Task instructions:
Go through the records and extract every line with the word "Source".

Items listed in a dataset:
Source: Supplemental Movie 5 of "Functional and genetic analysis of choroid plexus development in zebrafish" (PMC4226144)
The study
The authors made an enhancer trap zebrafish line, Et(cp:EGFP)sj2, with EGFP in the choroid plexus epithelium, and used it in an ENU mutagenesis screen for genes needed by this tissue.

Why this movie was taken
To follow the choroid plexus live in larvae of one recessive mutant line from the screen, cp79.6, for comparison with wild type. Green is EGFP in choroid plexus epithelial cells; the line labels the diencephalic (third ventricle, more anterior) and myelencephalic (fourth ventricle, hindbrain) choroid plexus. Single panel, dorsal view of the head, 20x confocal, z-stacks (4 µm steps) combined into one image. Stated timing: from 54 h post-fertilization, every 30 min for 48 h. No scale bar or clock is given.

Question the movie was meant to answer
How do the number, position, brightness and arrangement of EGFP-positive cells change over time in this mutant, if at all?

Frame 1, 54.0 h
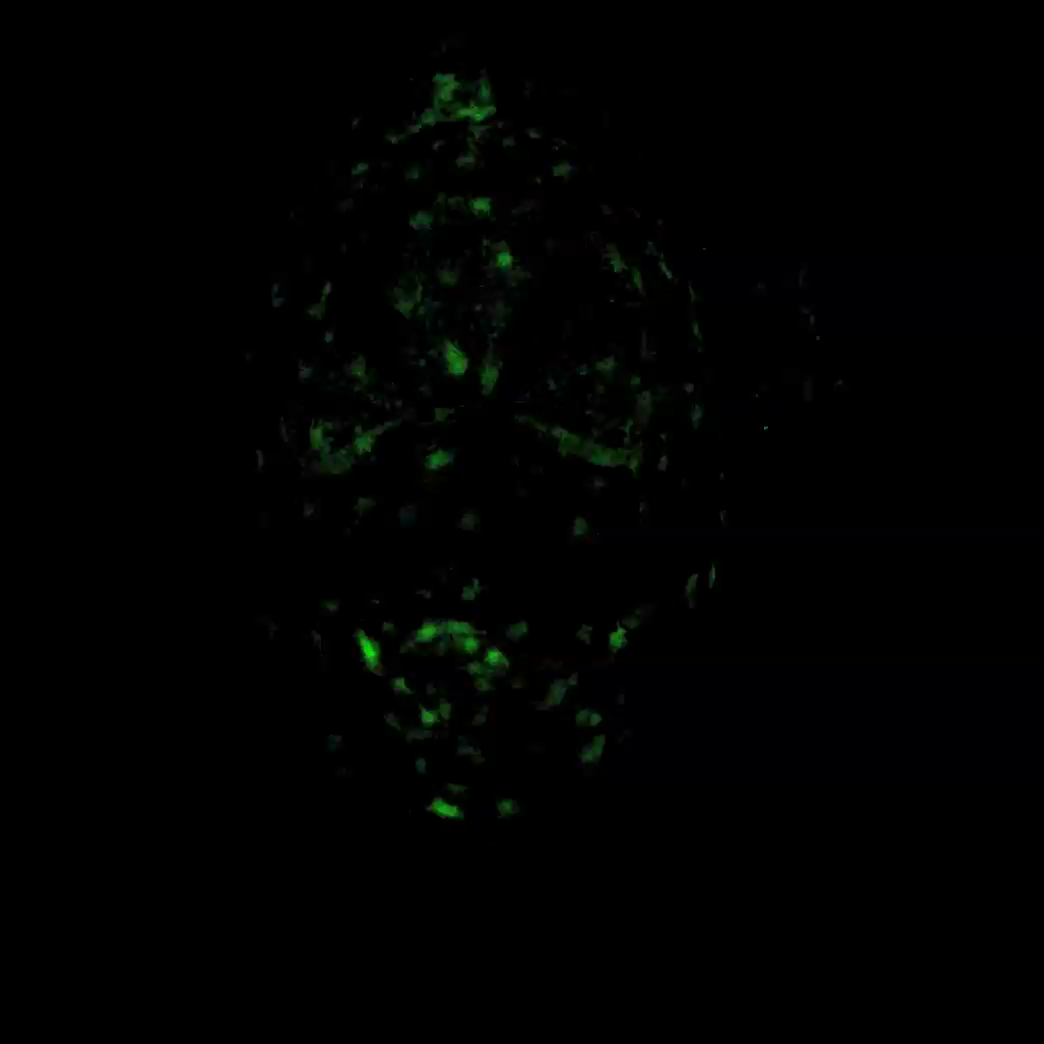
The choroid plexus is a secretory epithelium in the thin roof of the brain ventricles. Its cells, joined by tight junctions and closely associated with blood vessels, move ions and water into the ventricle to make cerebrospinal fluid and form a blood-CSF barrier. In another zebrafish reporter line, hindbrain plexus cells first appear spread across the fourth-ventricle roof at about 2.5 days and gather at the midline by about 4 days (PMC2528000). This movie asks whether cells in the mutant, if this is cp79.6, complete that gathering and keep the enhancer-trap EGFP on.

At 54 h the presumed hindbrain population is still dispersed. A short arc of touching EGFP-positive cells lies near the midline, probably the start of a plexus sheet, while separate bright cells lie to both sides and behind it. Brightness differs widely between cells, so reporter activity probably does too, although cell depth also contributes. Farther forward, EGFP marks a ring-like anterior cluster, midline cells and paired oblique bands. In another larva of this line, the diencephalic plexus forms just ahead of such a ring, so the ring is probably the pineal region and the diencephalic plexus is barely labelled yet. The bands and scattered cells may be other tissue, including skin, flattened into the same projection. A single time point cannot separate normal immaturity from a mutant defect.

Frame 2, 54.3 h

* * *

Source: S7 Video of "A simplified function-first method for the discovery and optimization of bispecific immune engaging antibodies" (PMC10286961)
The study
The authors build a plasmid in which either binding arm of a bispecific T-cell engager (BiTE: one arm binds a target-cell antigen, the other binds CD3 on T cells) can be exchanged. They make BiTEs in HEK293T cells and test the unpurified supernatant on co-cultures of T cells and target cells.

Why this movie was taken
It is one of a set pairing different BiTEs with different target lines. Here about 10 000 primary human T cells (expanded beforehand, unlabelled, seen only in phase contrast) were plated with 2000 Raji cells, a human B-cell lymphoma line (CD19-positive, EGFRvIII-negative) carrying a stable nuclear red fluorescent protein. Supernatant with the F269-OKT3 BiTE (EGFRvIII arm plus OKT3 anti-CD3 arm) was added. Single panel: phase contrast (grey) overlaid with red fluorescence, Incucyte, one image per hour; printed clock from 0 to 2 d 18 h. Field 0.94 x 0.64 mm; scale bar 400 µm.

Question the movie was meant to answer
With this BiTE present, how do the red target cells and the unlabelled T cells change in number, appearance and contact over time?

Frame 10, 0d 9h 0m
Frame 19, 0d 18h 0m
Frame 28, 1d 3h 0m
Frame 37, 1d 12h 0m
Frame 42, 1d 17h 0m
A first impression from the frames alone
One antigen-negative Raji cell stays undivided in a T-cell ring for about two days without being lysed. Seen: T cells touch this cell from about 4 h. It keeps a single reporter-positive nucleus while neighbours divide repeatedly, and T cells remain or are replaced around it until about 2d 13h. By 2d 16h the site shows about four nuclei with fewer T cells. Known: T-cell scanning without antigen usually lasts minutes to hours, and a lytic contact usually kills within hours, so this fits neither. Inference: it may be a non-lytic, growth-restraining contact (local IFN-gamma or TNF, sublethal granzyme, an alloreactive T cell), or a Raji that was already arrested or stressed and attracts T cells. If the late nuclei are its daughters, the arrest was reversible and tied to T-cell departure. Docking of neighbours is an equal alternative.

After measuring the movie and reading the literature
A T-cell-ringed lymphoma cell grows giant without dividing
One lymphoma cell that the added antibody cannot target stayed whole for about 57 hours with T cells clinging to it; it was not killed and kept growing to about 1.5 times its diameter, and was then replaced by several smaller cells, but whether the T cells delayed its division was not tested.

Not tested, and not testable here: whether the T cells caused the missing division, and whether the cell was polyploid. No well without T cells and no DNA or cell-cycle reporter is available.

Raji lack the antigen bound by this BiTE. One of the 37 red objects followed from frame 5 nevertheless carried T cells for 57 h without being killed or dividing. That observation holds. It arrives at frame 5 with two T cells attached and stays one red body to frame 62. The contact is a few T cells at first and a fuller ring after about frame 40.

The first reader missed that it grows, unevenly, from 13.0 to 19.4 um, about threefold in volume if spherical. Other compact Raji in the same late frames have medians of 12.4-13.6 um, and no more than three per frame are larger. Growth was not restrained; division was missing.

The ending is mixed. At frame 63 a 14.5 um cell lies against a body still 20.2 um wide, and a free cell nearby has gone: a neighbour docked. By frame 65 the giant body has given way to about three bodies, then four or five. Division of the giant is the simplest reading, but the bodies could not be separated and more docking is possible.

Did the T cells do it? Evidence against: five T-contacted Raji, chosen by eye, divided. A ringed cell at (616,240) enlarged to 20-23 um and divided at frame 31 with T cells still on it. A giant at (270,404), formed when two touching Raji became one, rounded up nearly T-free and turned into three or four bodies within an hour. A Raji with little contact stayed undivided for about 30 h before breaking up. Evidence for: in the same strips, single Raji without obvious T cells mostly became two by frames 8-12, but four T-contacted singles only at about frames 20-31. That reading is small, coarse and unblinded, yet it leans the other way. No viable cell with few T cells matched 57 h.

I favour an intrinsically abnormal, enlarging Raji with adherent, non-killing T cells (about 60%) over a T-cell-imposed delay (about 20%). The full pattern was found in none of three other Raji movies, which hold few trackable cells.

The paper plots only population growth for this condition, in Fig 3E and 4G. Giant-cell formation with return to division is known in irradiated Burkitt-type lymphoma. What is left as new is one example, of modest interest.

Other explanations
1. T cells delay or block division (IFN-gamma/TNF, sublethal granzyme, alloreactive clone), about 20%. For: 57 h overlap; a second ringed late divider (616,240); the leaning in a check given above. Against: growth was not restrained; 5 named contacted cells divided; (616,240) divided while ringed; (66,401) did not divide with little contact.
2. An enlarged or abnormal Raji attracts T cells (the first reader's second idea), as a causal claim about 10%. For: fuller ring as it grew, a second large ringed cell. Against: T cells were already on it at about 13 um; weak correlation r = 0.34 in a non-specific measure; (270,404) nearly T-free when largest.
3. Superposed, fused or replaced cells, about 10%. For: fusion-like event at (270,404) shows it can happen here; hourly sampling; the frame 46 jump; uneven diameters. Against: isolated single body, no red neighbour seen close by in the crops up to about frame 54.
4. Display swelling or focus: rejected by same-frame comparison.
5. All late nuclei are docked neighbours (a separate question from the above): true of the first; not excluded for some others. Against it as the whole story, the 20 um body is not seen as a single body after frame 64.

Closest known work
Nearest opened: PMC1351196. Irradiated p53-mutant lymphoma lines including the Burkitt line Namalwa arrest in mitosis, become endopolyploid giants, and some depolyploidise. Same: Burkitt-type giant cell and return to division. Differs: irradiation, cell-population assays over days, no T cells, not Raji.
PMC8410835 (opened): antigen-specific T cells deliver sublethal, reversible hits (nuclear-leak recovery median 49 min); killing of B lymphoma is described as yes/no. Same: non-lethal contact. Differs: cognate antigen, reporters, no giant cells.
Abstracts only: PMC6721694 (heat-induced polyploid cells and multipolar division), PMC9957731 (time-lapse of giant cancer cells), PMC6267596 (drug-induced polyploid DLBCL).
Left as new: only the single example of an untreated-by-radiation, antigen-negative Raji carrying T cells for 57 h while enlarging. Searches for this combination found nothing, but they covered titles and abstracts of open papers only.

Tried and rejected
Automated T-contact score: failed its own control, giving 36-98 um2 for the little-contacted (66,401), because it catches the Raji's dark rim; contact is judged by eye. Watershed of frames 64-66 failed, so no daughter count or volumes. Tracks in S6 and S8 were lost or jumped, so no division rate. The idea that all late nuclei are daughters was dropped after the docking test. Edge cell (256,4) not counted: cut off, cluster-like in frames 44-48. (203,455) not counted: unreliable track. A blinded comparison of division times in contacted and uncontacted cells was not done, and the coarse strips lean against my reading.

* * *

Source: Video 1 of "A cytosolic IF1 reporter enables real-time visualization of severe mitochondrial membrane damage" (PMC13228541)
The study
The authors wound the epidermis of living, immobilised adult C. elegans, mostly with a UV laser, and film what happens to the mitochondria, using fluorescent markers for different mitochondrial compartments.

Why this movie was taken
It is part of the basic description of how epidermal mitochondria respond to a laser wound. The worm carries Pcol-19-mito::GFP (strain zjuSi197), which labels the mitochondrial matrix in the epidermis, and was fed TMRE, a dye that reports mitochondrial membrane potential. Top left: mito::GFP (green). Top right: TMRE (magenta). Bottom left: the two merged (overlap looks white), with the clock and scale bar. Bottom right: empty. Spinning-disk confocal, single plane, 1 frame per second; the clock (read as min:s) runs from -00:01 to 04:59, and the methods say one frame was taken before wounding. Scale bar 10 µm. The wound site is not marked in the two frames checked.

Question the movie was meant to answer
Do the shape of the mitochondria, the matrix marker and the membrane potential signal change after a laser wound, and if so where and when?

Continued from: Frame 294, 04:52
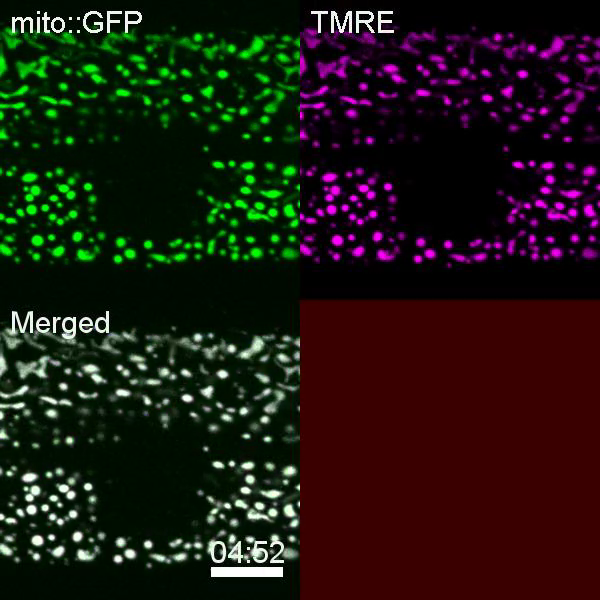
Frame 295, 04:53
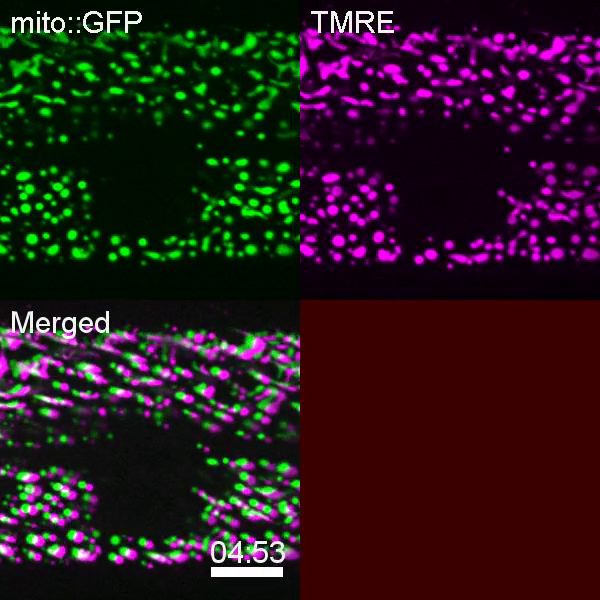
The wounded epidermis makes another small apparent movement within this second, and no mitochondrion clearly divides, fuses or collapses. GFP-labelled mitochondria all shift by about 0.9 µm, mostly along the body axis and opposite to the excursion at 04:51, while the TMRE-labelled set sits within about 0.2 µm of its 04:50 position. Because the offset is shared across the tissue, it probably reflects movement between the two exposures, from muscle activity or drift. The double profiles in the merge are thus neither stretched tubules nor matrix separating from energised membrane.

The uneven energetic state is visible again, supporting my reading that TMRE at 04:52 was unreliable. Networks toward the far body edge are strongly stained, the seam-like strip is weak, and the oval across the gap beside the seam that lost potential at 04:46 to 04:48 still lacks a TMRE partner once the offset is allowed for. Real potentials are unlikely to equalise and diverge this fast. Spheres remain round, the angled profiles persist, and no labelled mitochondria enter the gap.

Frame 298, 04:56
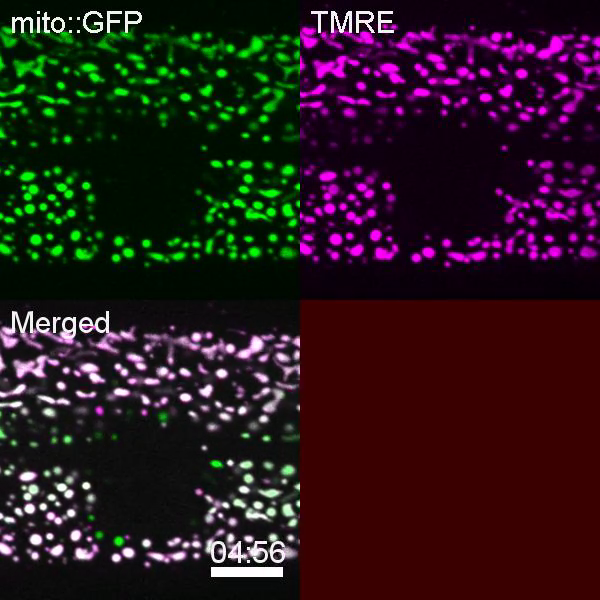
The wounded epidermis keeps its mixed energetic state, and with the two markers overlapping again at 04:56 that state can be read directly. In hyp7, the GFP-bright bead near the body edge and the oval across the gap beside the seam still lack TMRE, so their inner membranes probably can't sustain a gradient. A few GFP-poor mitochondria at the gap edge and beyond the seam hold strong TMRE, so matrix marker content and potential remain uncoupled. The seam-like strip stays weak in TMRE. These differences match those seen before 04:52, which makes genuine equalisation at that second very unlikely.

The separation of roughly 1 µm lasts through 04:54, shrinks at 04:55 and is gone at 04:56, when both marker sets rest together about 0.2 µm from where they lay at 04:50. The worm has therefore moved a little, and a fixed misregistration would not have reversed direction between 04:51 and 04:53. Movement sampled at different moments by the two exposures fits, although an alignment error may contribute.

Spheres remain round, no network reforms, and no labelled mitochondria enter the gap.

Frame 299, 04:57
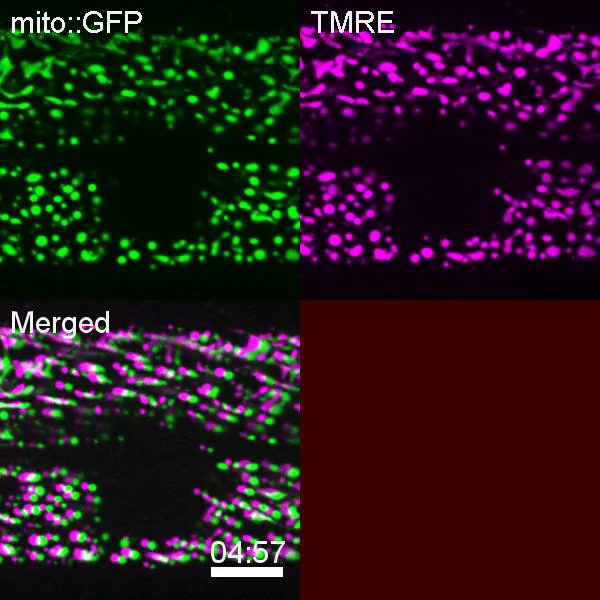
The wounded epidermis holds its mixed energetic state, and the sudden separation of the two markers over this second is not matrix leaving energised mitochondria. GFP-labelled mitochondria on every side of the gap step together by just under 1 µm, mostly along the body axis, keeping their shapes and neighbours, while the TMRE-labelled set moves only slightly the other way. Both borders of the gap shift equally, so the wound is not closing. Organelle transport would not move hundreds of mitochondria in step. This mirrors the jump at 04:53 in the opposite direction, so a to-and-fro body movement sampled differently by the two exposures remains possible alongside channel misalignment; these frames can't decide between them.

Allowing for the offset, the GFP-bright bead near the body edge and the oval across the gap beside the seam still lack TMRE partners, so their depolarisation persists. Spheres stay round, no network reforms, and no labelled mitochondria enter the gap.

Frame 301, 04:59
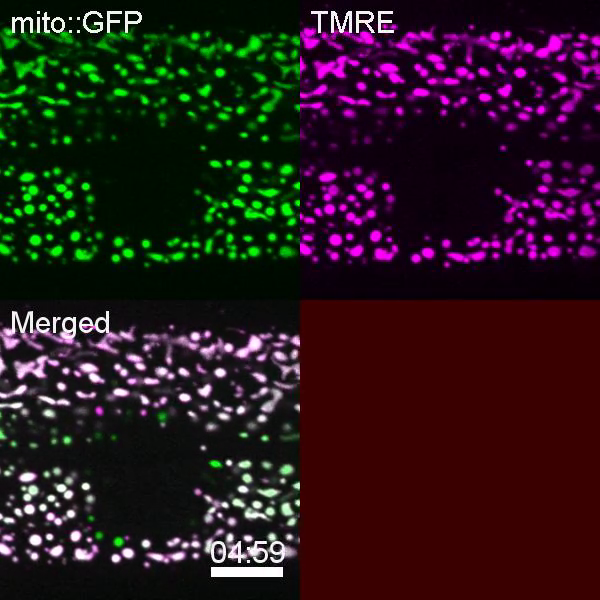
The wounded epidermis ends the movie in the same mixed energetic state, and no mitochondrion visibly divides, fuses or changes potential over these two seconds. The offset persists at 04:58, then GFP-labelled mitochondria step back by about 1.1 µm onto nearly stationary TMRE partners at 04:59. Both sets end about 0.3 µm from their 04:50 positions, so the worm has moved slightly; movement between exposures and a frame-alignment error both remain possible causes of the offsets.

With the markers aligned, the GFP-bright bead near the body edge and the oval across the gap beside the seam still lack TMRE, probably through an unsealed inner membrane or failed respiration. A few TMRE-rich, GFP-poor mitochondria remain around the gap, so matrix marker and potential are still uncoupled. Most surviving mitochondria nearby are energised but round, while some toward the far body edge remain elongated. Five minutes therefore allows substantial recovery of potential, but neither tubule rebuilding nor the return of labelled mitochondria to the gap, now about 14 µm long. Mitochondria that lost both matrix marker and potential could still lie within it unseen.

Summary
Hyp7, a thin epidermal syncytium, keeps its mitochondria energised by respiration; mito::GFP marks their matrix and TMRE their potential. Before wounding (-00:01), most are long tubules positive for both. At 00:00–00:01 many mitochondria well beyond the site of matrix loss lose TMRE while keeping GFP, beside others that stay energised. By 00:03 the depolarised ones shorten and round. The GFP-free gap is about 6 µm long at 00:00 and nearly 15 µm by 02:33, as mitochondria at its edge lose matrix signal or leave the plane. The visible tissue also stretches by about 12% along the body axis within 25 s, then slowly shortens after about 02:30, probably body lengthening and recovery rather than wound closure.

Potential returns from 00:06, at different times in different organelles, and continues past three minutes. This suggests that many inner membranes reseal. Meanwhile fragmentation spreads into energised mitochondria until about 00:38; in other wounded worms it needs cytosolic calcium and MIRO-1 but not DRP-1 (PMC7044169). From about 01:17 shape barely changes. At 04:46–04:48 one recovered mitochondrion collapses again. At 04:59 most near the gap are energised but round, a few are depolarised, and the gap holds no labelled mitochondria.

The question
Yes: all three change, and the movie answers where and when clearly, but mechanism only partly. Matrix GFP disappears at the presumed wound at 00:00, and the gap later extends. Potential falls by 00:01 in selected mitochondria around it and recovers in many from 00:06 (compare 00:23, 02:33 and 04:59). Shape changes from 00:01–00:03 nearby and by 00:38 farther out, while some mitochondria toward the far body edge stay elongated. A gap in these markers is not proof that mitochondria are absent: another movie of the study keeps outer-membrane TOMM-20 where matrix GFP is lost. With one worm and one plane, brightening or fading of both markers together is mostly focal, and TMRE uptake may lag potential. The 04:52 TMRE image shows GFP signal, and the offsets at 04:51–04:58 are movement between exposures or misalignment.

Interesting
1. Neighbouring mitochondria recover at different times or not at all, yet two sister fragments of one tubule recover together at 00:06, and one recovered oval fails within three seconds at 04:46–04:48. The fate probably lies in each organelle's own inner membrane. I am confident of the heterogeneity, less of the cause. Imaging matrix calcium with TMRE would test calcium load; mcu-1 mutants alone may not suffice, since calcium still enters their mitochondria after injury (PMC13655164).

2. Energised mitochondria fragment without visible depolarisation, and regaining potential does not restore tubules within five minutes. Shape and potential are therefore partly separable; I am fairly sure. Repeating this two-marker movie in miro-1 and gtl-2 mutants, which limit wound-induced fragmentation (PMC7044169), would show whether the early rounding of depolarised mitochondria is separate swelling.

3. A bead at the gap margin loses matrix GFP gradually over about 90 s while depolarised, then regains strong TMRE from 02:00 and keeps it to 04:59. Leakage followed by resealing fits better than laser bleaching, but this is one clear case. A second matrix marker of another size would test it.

Expected output:
Source: Supplemental Movie 5 of "Functional and genetic analysis of choroid plexus development in zebrafish" (PMC4226144)
Source: S7 Video of "A simplified function-first method for the discovery and optimization of bispecific immune engaging antibodies" (PMC10286961)
Source: Video 1 of "A cytosolic IF1 reporter enables real-time visualization of severe mitochondrial membrane damage" (PMC13228541)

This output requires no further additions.